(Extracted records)
##########

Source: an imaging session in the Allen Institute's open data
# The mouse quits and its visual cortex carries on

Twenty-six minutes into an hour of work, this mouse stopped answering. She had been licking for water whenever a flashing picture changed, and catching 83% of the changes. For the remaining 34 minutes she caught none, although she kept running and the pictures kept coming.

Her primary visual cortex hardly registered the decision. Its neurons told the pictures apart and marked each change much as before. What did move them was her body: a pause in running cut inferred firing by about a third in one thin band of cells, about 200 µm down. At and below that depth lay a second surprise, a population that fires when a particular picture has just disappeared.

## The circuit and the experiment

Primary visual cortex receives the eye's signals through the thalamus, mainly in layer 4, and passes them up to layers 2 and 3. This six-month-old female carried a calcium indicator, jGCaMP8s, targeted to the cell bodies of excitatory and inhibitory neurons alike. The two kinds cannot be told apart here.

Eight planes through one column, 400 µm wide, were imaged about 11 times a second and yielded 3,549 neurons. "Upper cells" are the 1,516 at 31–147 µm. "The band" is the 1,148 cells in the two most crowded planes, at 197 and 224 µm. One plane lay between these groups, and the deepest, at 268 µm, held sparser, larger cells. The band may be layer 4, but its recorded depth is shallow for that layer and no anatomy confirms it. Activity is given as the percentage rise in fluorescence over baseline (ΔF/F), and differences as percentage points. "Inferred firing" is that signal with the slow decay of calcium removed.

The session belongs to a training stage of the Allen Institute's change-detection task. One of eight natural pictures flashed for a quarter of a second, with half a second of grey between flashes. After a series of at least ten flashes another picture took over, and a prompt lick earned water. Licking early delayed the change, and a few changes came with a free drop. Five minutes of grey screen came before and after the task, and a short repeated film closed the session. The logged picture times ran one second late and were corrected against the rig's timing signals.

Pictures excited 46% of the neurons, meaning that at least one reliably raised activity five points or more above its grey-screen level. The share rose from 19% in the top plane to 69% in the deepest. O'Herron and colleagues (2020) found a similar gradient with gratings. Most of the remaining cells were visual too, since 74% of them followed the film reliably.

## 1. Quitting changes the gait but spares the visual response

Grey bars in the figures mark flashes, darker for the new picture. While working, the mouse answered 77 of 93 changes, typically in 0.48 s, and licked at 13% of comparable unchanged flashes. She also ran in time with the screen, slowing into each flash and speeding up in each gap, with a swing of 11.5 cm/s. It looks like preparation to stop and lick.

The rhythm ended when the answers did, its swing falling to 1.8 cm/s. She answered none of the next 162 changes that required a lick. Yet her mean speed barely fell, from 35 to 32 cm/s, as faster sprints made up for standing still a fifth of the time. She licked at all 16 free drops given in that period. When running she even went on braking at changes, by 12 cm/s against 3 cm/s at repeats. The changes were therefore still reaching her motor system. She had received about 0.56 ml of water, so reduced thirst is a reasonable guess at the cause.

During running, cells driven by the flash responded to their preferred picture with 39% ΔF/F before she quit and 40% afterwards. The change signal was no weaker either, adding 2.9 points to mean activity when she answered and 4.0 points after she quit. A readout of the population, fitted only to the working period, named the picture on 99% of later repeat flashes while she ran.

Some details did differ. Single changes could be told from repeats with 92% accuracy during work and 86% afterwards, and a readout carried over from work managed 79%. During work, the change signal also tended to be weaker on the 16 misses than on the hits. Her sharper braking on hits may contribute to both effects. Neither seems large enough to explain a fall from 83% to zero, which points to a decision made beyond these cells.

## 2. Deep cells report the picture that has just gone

##########

Could you reproduce all of the entries exactly as they appear?

Source: an imaging session in the Allen Institute's open data
# The mouse quits and its visual cortex carries on

Twenty-six minutes into an hour of work, this mouse stopped answering. She had been licking for water whenever a flashing picture changed, and catching 83% of the changes. For the remaining 34 minutes she caught none, although she kept running and the pictures kept coming.

Her primary visual cortex hardly registered the decision. Its neurons told the pictures apart and marked each change much as before. What did move them was her body: a pause in running cut inferred firing by about a third in one thin band of cells, about 200 µm down. At and below that depth lay a second surprise, a population that fires when a particular picture has just disappeared.

## The circuit and the experiment

Primary visual cortex receives the eye's signals through the thalamus, mainly in layer 4, and passes them up to layers 2 and 3. This six-month-old female carried a calcium indicator, jGCaMP8s, targeted to the cell bodies of excitatory and inhibitory neurons alike. The two kinds cannot be told apart here.

Eight planes through one column, 400 µm wide, were imaged about 11 times a second and yielded 3,549 neurons. "Upper cells" are the 1,516 at 31–147 µm. "The band" is the 1,148 cells in the two most crowded planes, at 197 and 224 µm. One plane lay between these groups, and the deepest, at 268 µm, held sparser, larger cells. The band may be layer 4, but its recorded depth is shallow for that layer and no anatomy confirms it. Activity is given as the percentage rise in fluorescence over baseline (ΔF/F), and differences as percentage points. "Inferred firing" is that signal with the slow decay of calcium removed.

The session belongs to a training stage of the Allen Institute's change-detection task. One of eight natural pictures flashed for a quarter of a second, with half a second of grey between flashes. After a series of at least ten flashes another picture took over, and a prompt lick earned water. Licking early delayed the change, and a few changes came with a free drop. Five minutes of grey screen came before and after the task, and a short repeated film closed the session. The logged picture times ran one second late and were corrected against the rig's timing signals.

Pictures excited 46% of the neurons, meaning that at least one reliably raised activity five points or more above its grey-screen level. The share rose from 19% in the top plane to 69% in the deepest. O'Herron and colleagues (2020) found a similar gradient with gratings. Most of the remaining cells were visual too, since 74% of them followed the film reliably.

## 1. Quitting changes the gait but spares the visual response

Grey bars in the figures mark flashes, darker for the new picture. While working, the mouse answered 77 of 93 changes, typically in 0.48 s, and licked at 13% of comparable unchanged flashes. She also ran in time with the screen, slowing into each flash and speeding up in each gap, with a swing of 11.5 cm/s. It looks like preparation to stop and lick.

The rhythm ended when the answers did, its swing falling to 1.8 cm/s. She answered none of the next 162 changes that required a lick. Yet her mean speed barely fell, from 35 to 32 cm/s, as faster sprints made up for standing still a fifth of the time. She licked at all 16 free drops given in that period. When running she even went on braking at changes, by 12 cm/s against 3 cm/s at repeats. The changes were therefore still reaching her motor system. She had received about 0.56 ml of water, so reduced thirst is a reasonable guess at the cause.

During running, cells driven by the flash responded to their preferred picture with 39% ΔF/F before she quit and 40% afterwards. The change signal was no weaker either, adding 2.9 points to mean activity when she answered and 4.0 points after she quit. A readout of the population, fitted only to the working period, named the picture on 99% of later repeat flashes while she ran.

Some details did differ. Single changes could be told from repeats with 92% accuracy during work and 86% afterwards, and a readout carried over from work managed 79%. During work, the change signal also tended to be weaker on the 16 misses than on the hits. Her sharper braking on hits may contribute to both effects. Neither seems large enough to explain a fall from 83% to zero, which points to a decision made beyond these cells.

## 2. Deep cells report the picture that has just gone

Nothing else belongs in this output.